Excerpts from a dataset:
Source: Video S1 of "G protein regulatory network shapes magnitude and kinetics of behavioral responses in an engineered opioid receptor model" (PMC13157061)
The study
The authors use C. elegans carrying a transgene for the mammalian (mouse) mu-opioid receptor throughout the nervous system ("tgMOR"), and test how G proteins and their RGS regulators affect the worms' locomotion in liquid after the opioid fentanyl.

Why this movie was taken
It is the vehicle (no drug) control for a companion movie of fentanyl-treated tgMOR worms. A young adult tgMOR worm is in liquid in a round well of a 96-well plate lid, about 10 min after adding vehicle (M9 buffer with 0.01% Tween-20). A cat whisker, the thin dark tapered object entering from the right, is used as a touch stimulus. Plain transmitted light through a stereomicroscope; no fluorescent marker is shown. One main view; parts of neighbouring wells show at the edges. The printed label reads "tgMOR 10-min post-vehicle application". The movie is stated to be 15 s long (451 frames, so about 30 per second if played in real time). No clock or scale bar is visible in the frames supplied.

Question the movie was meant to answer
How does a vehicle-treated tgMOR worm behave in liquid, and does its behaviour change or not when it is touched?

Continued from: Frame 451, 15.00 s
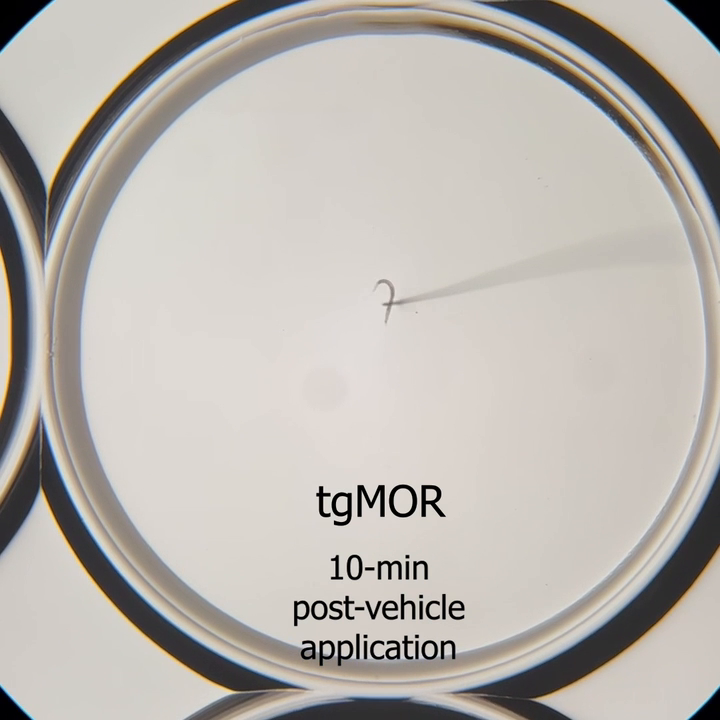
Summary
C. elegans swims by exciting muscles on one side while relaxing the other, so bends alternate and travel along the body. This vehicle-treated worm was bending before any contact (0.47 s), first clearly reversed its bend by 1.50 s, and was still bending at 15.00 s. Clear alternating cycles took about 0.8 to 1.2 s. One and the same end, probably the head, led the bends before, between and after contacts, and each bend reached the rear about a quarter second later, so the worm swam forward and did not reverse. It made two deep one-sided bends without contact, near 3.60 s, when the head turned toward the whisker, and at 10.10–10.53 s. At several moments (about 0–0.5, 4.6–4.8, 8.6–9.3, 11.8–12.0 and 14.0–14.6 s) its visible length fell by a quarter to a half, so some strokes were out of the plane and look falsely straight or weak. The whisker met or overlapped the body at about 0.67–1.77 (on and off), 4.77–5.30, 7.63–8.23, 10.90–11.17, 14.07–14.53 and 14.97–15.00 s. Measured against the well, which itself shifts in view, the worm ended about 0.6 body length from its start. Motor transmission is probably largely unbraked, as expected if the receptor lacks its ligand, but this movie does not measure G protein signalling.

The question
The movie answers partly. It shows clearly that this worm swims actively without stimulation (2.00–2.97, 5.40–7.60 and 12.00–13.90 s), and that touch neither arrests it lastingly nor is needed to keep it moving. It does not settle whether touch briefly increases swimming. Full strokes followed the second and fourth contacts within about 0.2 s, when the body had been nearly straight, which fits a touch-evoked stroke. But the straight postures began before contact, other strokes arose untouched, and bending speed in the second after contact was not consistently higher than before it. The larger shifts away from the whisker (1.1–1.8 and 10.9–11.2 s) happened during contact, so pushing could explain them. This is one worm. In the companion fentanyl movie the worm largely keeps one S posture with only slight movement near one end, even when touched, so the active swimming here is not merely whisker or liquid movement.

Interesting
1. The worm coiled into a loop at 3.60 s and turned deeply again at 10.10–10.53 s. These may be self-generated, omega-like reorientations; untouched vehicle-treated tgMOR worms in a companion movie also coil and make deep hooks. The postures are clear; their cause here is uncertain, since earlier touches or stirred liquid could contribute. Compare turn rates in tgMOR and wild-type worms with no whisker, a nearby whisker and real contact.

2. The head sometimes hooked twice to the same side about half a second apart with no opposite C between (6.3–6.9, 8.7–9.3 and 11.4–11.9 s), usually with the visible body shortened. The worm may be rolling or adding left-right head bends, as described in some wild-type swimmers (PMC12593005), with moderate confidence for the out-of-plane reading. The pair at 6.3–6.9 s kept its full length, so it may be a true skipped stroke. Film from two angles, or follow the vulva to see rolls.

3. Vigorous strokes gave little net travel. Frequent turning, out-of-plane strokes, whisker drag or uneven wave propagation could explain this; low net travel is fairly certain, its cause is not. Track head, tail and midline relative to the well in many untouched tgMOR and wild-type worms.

== Task goal ==
Exact repetition of all the records is required, with the pictures excluded.

== Solution ==
Source: Video S1 of "G protein regulatory network shapes magnitude and kinetics of behavioral responses in an engineered opioid receptor model" (PMC13157061)
The study
The authors use C. elegans carrying a transgene for the mammalian (mouse) mu-opioid receptor throughout the nervous system ("tgMOR"), and test how G proteins and their RGS regulators affect the worms' locomotion in liquid after the opioid fentanyl.

Why this movie was taken
It is the vehicle (no drug) control for a companion movie of fentanyl-treated tgMOR worms. A young adult tgMOR worm is in liquid in a round well of a 96-well plate lid, about 10 min after adding vehicle (M9 buffer with 0.01% Tween-20). A cat whisker, the thin dark tapered object entering from the right, is used as a touch stimulus. Plain transmitted light through a stereomicroscope; no fluorescent marker is shown. One main view; parts of neighbouring wells show at the edges. The printed label reads "tgMOR 10-min post-vehicle application". The movie is stated to be 15 s long (451 frames, so about 30 per second if played in real time). No clock or scale bar is visible in the frames supplied.

Question the movie was meant to answer
How does a vehicle-treated tgMOR worm behave in liquid, and does its behaviour change or not when it is touched?

Continued from: Frame 451, 15.00 s
Summary
C. elegans swims by exciting muscles on one side while relaxing the other, so bends alternate and travel along the body. This vehicle-treated worm was bending before any contact (0.47 s), first clearly reversed its bend by 1.50 s, and was still bending at 15.00 s. Clear alternating cycles took about 0.8 to 1.2 s. One and the same end, probably the head, led the bends before, between and after contacts, and each bend reached the rear about a quarter second later, so the worm swam forward and did not reverse. It made two deep one-sided bends without contact, near 3.60 s, when the head turned toward the whisker, and at 10.10–10.53 s. At several moments (about 0–0.5, 4.6–4.8, 8.6–9.3, 11.8–12.0 and 14.0–14.6 s) its visible length fell by a quarter to a half, so some strokes were out of the plane and look falsely straight or weak. The whisker met or overlapped the body at about 0.67–1.77 (on and off), 4.77–5.30, 7.63–8.23, 10.90–11.17, 14.07–14.53 and 14.97–15.00 s. Measured against the well, which itself shifts in view, the worm ended about 0.6 body length from its start. Motor transmission is probably largely unbraked, as expected if the receptor lacks its ligand, but this movie does not measure G protein signalling.

The question
The movie answers partly. It shows clearly that this worm swims actively without stimulation (2.00–2.97, 5.40–7.60 and 12.00–13.90 s), and that touch neither arrests it lastingly nor is needed to keep it moving. It does not settle whether touch briefly increases swimming. Full strokes followed the second and fourth contacts within about 0.2 s, when the body had been nearly straight, which fits a touch-evoked stroke. But the straight postures began before contact, other strokes arose untouched, and bending speed in the second after contact was not consistently higher than before it. The larger shifts away from the whisker (1.1–1.8 and 10.9–11.2 s) happened during contact, so pushing could explain them. This is one worm. In the companion fentanyl movie the worm largely keeps one S posture with only slight movement near one end, even when touched, so the active swimming here is not merely whisker or liquid movement.

Interesting
1. The worm coiled into a loop at 3.60 s and turned deeply again at 10.10–10.53 s. These may be self-generated, omega-like reorientations; untouched vehicle-treated tgMOR worms in a companion movie also coil and make deep hooks. The postures are clear; their cause here is uncertain, since earlier touches or stirred liquid could contribute. Compare turn rates in tgMOR and wild-type worms with no whisker, a nearby whisker and real contact.

2. The head sometimes hooked twice to the same side about half a second apart with no opposite C between (6.3–6.9, 8.7–9.3 and 11.4–11.9 s), usually with the visible body shortened. The worm may be rolling or adding left-right head bends, as described in some wild-type swimmers (PMC12593005), with moderate confidence for the out-of-plane reading. The pair at 6.3–6.9 s kept its full length, so it may be a true skipped stroke. Film from two angles, or follow the vulva to see rolls.

3. Vigorous strokes gave little net travel. Frequent turning, out-of-plane strokes, whisker drag or uneven wave propagation could explain this; low net travel is fairly certain, its cause is not. Track head, tail and midline relative to the well in many untouched tgMOR and wild-type worms.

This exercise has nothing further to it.